Central and state governments, the insurance regulator, insurers and hospitals are working towards evolving some standardisation in COVID-19 treatment charges, New India Assurance Chairman and Managing Director Atul Sahai, also the chairman of General Insurance Council, tells Preeti Kulkarni in this exclusive interview.
What was New India’s experience with managing the business in the first quarter of 2020-21?
The three months (April-June) have been quite challenging. The industry has seen a decline of 9-10 per cent, though New India has grown by around 6 per cent. We did not see a dip in any of the three months. So, we are rather happy that we have defied the trend. Barring motor, aviation and marine, we have done well. Now, vehicles are not getting sold, cargo is not moving and aviation is badly hit, so these three segments are especially impacted. On the other hand, personal accident, health, property and miscellaneous are showing growth for us.
What were the challenges New India Assurance encountered while handling COVID-19 claims?
We have maintained a good turnaround time for claim settlement. We have been proactively reaching out to clients, creating portals and email IDs, to enable them submit their claims online. We receive over 1,500 queries every day on an average and we respond to all. In terms of claims, we have received over 9,000 so far. Of these, we have extended cashless facilities to over 90 per cent of the cases so far, which means that they were settled almost immediately. The rest are reimbursement claims and, even in such cases, we have settled 50 per cent of the claims where patients were discharged. Others are still in hospital. In some cases, we have even made advance payments.
What is the average COVID-19 claim size for New India?
It is now hovering around Rs 1.1 lakh. Initially, it was around Rs 1.3 lakh. The size has started coming down with passage of time. Initially, the cost of PPE kits and disposables was quite high, but the government encouraged manufacturers to ramp up production. So, the price has come down, thanks to the increased supply and economies of scale they have been able to achieve. This has led to lower claim sizes too.
The IRDAI has asked insurers to take action against hospitals that deny cashless facilities despite being part of the network. What has been your experience with hospitals?
We are an old, established company with a strong preferred provider network (PPN). Overall, 90 per cent of our claims were settled on a cashless basis. Insurers need to have strong communication channels to ensure better understanding with hospitals. In our case, our officials were constantly in touch with hospitals and policyholders to resolve any kind of grievances. There could have been stray cases of unethical behaviour on the part of some hospitals, but we cannot generalise. We have registered over 9,000 claims, but received only 58-59 complaints related to various issues. Even these were resolved quickly, as we ensured that there was no communication lag.

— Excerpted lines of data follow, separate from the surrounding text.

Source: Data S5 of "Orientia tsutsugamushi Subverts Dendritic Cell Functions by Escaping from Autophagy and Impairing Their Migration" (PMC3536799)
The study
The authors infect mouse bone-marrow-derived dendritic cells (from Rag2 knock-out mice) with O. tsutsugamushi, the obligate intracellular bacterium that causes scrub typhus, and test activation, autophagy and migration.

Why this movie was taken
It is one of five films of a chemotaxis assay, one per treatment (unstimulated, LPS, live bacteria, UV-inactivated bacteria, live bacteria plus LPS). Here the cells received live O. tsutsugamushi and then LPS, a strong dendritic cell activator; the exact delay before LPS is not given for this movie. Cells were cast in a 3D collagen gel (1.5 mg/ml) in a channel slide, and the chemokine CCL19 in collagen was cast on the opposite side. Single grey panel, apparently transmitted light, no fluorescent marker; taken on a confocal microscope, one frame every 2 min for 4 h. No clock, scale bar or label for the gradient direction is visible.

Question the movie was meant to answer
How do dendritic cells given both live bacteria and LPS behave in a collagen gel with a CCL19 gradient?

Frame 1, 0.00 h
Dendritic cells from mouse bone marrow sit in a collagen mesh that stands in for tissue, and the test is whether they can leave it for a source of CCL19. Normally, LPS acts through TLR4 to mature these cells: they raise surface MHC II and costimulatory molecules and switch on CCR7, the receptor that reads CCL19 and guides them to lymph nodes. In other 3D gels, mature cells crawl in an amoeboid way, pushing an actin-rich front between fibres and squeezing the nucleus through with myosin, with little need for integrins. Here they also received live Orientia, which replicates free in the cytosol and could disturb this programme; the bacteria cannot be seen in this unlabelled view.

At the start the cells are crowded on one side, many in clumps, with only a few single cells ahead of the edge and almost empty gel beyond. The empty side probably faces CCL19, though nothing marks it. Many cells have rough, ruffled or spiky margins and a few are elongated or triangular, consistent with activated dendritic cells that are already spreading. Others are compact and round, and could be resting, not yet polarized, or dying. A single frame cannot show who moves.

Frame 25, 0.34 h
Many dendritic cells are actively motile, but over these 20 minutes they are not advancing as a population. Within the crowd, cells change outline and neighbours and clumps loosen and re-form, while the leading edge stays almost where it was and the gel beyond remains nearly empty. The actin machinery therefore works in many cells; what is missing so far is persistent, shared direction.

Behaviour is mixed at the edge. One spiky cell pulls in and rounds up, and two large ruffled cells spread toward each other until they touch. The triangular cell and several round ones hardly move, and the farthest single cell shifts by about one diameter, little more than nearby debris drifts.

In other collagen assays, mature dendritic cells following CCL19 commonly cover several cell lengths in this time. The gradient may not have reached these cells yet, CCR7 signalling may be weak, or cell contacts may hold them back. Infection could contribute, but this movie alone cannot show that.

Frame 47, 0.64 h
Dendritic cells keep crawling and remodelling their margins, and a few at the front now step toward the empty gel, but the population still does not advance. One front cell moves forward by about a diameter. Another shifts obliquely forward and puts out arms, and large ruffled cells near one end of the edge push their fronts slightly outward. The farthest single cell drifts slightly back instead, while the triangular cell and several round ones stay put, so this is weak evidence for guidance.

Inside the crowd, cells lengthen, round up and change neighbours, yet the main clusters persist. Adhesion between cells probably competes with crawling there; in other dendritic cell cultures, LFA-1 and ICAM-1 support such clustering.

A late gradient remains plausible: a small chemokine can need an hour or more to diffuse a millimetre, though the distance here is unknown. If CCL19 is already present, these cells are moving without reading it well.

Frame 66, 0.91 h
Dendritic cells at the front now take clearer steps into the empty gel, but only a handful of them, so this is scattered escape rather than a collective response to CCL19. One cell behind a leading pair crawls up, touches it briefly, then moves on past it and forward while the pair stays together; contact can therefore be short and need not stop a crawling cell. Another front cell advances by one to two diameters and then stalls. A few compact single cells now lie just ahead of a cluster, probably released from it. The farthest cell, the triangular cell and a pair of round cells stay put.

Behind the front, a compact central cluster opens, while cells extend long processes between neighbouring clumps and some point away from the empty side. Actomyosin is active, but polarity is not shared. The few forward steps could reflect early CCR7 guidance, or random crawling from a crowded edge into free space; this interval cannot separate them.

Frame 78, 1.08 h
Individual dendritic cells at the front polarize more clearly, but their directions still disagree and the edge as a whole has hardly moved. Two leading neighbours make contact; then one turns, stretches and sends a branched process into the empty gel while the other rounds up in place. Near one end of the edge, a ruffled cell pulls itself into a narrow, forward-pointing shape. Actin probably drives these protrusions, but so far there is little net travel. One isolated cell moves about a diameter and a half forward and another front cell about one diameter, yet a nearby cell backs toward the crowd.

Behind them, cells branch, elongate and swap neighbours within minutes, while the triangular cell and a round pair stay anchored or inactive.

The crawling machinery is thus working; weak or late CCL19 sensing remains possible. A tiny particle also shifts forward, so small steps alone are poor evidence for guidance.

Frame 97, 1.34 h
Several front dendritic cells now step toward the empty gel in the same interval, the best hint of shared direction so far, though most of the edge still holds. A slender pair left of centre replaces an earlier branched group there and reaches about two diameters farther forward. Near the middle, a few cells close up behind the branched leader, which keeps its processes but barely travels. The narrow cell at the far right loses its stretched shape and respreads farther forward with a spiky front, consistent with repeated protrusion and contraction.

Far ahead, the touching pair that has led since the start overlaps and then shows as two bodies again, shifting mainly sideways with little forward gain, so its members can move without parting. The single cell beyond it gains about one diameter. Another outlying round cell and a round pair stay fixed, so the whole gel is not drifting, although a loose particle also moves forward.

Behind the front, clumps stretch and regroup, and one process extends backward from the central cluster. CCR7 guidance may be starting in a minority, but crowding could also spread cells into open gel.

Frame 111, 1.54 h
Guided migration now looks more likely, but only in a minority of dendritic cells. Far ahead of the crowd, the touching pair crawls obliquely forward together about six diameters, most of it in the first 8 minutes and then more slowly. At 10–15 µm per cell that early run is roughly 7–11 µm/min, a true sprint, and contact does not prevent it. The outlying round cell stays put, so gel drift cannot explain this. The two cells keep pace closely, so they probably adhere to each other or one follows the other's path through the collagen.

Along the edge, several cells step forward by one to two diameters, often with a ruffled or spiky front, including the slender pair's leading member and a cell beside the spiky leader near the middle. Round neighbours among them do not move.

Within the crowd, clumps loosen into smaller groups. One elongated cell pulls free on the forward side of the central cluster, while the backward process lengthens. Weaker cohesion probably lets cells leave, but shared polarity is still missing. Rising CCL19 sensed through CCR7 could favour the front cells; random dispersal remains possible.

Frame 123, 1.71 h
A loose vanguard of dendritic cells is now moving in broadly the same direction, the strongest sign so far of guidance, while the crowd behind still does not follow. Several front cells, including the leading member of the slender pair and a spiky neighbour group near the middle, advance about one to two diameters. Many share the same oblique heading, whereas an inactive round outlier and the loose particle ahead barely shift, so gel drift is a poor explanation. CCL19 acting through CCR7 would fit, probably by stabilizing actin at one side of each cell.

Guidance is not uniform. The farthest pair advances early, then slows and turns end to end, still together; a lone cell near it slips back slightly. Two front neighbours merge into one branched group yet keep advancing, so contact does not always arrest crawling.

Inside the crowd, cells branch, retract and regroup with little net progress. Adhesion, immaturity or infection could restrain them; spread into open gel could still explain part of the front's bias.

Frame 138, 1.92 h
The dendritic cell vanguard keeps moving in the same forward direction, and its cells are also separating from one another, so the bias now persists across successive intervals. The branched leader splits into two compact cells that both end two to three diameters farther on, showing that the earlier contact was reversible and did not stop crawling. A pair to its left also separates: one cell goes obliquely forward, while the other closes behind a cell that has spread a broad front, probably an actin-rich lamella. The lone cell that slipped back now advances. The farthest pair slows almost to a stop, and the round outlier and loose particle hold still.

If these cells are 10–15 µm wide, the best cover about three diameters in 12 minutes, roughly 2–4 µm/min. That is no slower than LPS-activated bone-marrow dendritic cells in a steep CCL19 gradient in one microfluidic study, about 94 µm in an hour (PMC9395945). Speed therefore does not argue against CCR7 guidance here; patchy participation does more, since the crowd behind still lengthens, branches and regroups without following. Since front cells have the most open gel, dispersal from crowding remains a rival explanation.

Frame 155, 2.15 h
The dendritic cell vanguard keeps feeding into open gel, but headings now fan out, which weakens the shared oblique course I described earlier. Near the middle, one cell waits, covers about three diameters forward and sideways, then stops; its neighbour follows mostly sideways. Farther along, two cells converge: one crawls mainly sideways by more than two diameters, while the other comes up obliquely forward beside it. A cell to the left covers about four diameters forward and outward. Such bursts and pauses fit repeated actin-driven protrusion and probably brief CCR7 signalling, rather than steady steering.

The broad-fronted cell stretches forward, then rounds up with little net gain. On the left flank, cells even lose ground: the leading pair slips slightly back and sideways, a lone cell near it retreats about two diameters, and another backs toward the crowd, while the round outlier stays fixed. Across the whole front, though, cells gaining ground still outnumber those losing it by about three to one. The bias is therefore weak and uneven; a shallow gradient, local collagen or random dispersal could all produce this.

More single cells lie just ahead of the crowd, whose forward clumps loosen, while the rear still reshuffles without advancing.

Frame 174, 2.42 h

But disputes between hospitals and insurers on standardisation of certain charges, particularly PPE kits and sanitisation charges, continue…
PPE kits were expensive initially; what could the hospitals have done? The only aspect was utilisation of these kits – if 5-10 were being used for a single patient, then that was not right. But due to our PPN experience, we were able to resolve all these issues quickly. Another advantage that public sector insurers have is the third-party administrator network, which strengthened our efforts. These are professionals and they helped PSU insurers deal with this issue effectively. We were able to manage the volume and complexity of cases.
Can we expect a consensus on standardisation soon, after discussions between the GI Council and hospitals?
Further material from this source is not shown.